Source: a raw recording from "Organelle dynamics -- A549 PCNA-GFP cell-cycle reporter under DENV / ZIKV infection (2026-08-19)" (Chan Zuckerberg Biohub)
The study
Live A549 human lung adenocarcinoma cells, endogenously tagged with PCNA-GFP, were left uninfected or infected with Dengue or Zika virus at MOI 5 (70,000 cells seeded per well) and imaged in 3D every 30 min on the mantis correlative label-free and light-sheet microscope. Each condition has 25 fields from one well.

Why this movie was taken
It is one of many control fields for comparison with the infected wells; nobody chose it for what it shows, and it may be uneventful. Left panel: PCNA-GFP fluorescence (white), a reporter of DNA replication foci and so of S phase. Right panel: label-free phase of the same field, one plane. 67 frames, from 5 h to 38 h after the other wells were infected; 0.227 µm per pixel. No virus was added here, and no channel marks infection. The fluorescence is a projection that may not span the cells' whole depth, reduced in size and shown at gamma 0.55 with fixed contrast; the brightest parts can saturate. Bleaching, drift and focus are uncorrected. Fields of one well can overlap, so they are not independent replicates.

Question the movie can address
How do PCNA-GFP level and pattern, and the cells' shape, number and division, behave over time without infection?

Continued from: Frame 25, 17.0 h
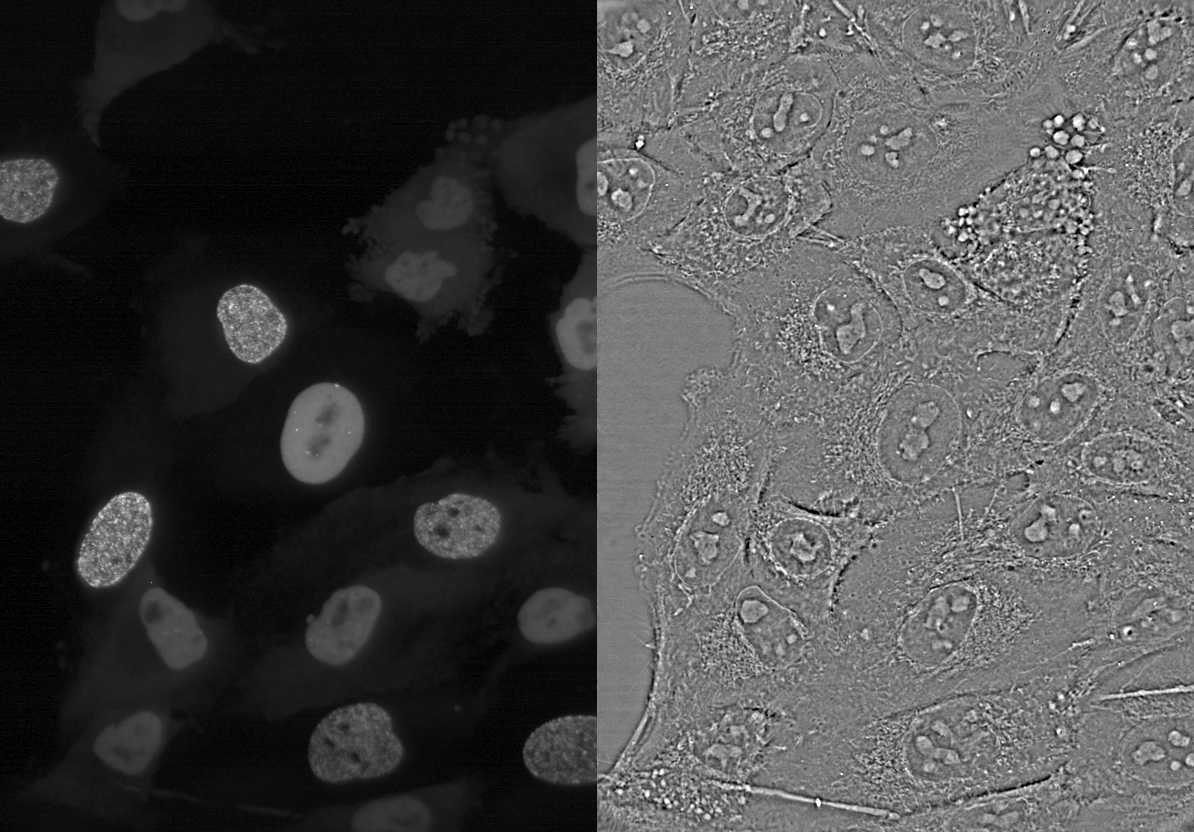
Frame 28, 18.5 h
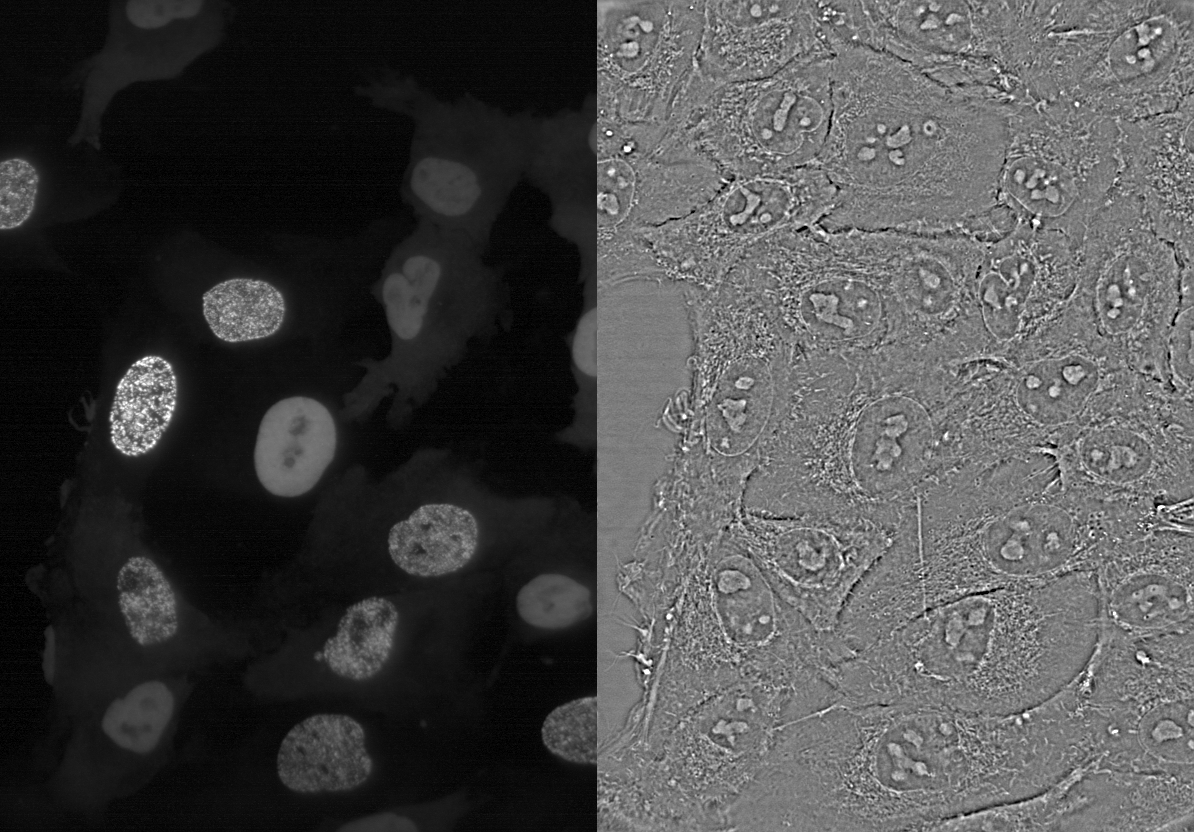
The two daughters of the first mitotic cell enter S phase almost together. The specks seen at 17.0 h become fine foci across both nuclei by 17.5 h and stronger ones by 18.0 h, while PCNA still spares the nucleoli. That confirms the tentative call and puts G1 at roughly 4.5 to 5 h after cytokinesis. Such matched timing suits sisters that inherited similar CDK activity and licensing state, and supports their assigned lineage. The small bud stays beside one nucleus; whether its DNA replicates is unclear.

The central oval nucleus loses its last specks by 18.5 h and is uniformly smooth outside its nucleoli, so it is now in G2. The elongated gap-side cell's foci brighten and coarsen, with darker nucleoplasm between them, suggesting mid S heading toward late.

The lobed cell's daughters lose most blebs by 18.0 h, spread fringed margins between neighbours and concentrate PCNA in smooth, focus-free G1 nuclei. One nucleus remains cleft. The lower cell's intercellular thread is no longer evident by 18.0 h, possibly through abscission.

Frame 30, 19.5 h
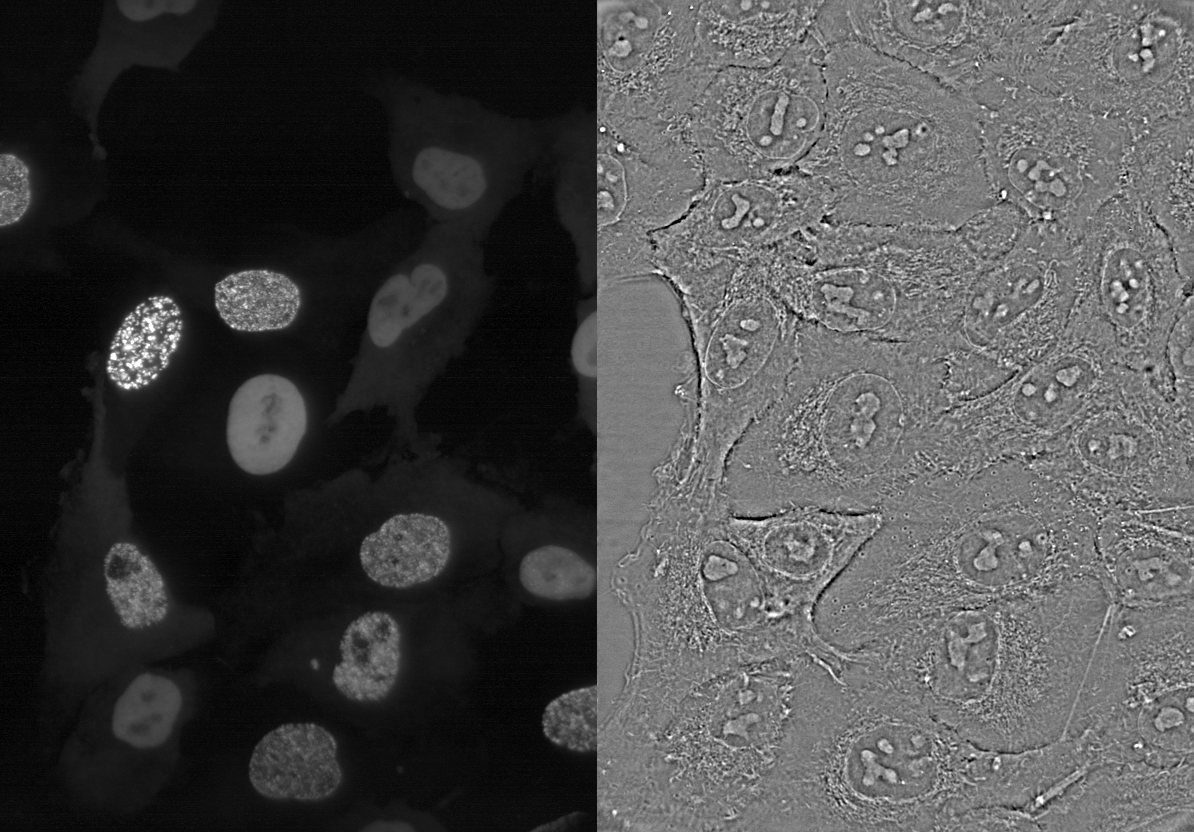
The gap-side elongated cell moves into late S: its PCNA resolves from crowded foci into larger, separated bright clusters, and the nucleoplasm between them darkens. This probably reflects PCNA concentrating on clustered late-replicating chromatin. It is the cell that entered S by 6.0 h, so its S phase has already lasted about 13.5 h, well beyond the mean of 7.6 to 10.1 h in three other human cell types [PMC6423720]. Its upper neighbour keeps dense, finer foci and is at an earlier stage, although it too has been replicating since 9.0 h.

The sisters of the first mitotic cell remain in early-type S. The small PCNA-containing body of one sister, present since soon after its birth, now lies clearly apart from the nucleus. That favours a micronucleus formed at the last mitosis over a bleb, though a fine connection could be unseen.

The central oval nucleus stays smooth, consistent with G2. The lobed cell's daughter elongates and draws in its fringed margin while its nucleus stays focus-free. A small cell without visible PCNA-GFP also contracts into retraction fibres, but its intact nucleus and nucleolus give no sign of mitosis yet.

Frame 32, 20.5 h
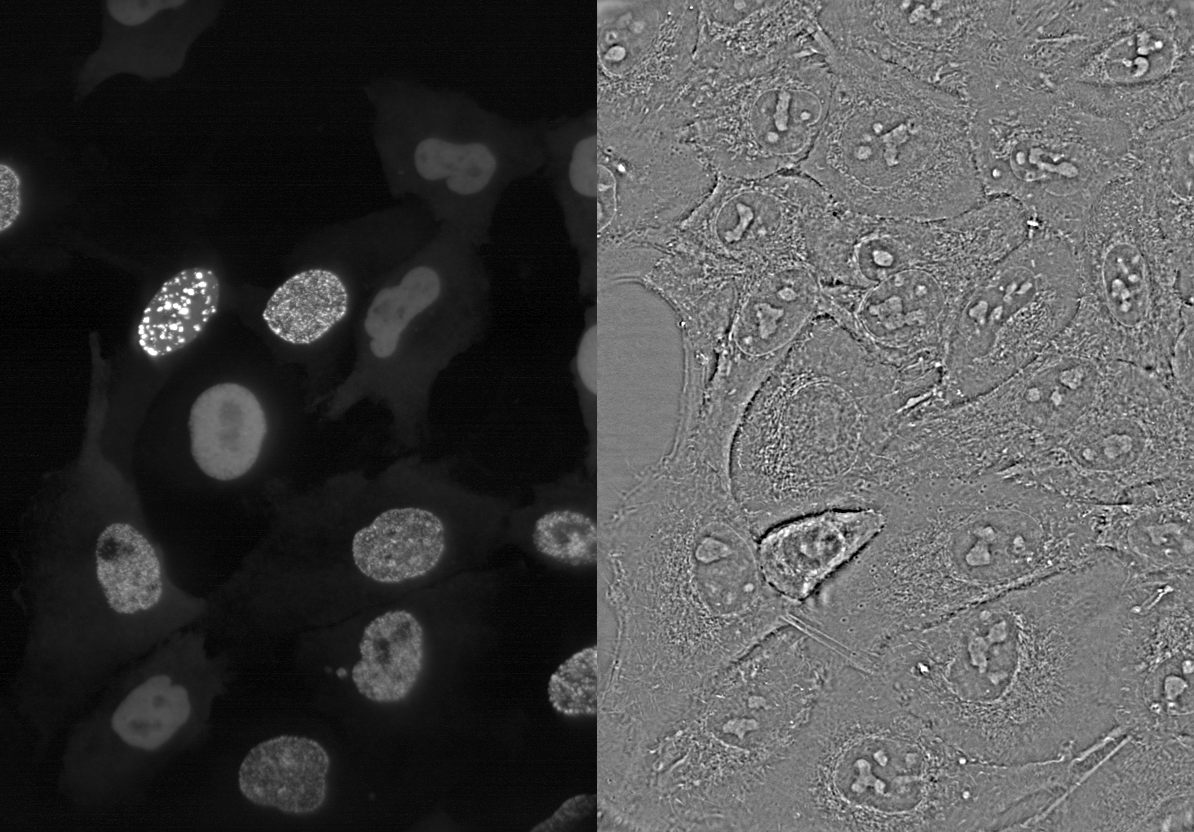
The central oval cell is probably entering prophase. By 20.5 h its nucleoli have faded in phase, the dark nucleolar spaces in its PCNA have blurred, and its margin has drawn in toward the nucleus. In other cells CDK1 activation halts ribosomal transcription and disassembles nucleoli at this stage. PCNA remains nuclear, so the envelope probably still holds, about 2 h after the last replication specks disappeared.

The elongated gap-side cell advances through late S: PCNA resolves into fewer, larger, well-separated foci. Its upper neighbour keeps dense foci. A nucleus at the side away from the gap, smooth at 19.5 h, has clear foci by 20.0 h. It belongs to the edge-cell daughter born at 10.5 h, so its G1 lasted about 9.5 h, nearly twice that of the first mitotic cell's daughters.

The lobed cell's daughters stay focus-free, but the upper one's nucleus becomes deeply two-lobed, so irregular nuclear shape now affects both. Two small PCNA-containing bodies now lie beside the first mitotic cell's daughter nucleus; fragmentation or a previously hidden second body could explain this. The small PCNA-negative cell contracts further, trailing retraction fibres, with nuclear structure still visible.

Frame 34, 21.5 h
━━━━━━━━━━━━━━━━━━━━
Your assignment:
Would you please print the entries once more, word for word, minus the pictures?

Solution below:
Source: a raw recording from "Organelle dynamics -- A549 PCNA-GFP cell-cycle reporter under DENV / ZIKV infection (2026-08-19)" (Chan Zuckerberg Biohub)
The study
Live A549 human lung adenocarcinoma cells, endogenously tagged with PCNA-GFP, were left uninfected or infected with Dengue or Zika virus at MOI 5 (70,000 cells seeded per well) and imaged in 3D every 30 min on the mantis correlative label-free and light-sheet microscope. Each condition has 25 fields from one well.

Why this movie was taken
It is one of many control fields for comparison with the infected wells; nobody chose it for what it shows, and it may be uneventful. Left panel: PCNA-GFP fluorescence (white), a reporter of DNA replication foci and so of S phase. Right panel: label-free phase of the same field, one plane. 67 frames, from 5 h to 38 h after the other wells were infected; 0.227 µm per pixel. No virus was added here, and no channel marks infection. The fluorescence is a projection that may not span the cells' whole depth, reduced in size and shown at gamma 0.55 with fixed contrast; the brightest parts can saturate. Bleaching, drift and focus are uncorrected. Fields of one well can overlap, so they are not independent replicates.

Question the movie can address
How do PCNA-GFP level and pattern, and the cells' shape, number and division, behave over time without infection?

Continued from: Frame 25, 17.0 h
Frame 28, 18.5 h
The two daughters of the first mitotic cell enter S phase almost together. The specks seen at 17.0 h become fine foci across both nuclei by 17.5 h and stronger ones by 18.0 h, while PCNA still spares the nucleoli. That confirms the tentative call and puts G1 at roughly 4.5 to 5 h after cytokinesis. Such matched timing suits sisters that inherited similar CDK activity and licensing state, and supports their assigned lineage. The small bud stays beside one nucleus; whether its DNA replicates is unclear.

The central oval nucleus loses its last specks by 18.5 h and is uniformly smooth outside its nucleoli, so it is now in G2. The elongated gap-side cell's foci brighten and coarsen, with darker nucleoplasm between them, suggesting mid S heading toward late.

The lobed cell's daughters lose most blebs by 18.0 h, spread fringed margins between neighbours and concentrate PCNA in smooth, focus-free G1 nuclei. One nucleus remains cleft. The lower cell's intercellular thread is no longer evident by 18.0 h, possibly through abscission.

Frame 30, 19.5 h
The gap-side elongated cell moves into late S: its PCNA resolves from crowded foci into larger, separated bright clusters, and the nucleoplasm between them darkens. This probably reflects PCNA concentrating on clustered late-replicating chromatin. It is the cell that entered S by 6.0 h, so its S phase has already lasted about 13.5 h, well beyond the mean of 7.6 to 10.1 h in three other human cell types [PMC6423720]. Its upper neighbour keeps dense, finer foci and is at an earlier stage, although it too has been replicating since 9.0 h.

The sisters of the first mitotic cell remain in early-type S. The small PCNA-containing body of one sister, present since soon after its birth, now lies clearly apart from the nucleus. That favours a micronucleus formed at the last mitosis over a bleb, though a fine connection could be unseen.

The central oval nucleus stays smooth, consistent with G2. The lobed cell's daughter elongates and draws in its fringed margin while its nucleus stays focus-free. A small cell without visible PCNA-GFP also contracts into retraction fibres, but its intact nucleus and nucleolus give no sign of mitosis yet.

Frame 32, 20.5 h
The central oval cell is probably entering prophase. By 20.5 h its nucleoli have faded in phase, the dark nucleolar spaces in its PCNA have blurred, and its margin has drawn in toward the nucleus. In other cells CDK1 activation halts ribosomal transcription and disassembles nucleoli at this stage. PCNA remains nuclear, so the envelope probably still holds, about 2 h after the last replication specks disappeared.

The elongated gap-side cell advances through late S: PCNA resolves into fewer, larger, well-separated foci. Its upper neighbour keeps dense foci. A nucleus at the side away from the gap, smooth at 19.5 h, has clear foci by 20.0 h. It belongs to the edge-cell daughter born at 10.5 h, so its G1 lasted about 9.5 h, nearly twice that of the first mitotic cell's daughters.

The lobed cell's daughters stay focus-free, but the upper one's nucleus becomes deeply two-lobed, so irregular nuclear shape now affects both. Two small PCNA-containing bodies now lie beside the first mitotic cell's daughter nucleus; fragmentation or a previously hidden second body could explain this. The small PCNA-negative cell contracts further, trailing retraction fibres, with nuclear structure still visible.

Frame 34, 21.5 h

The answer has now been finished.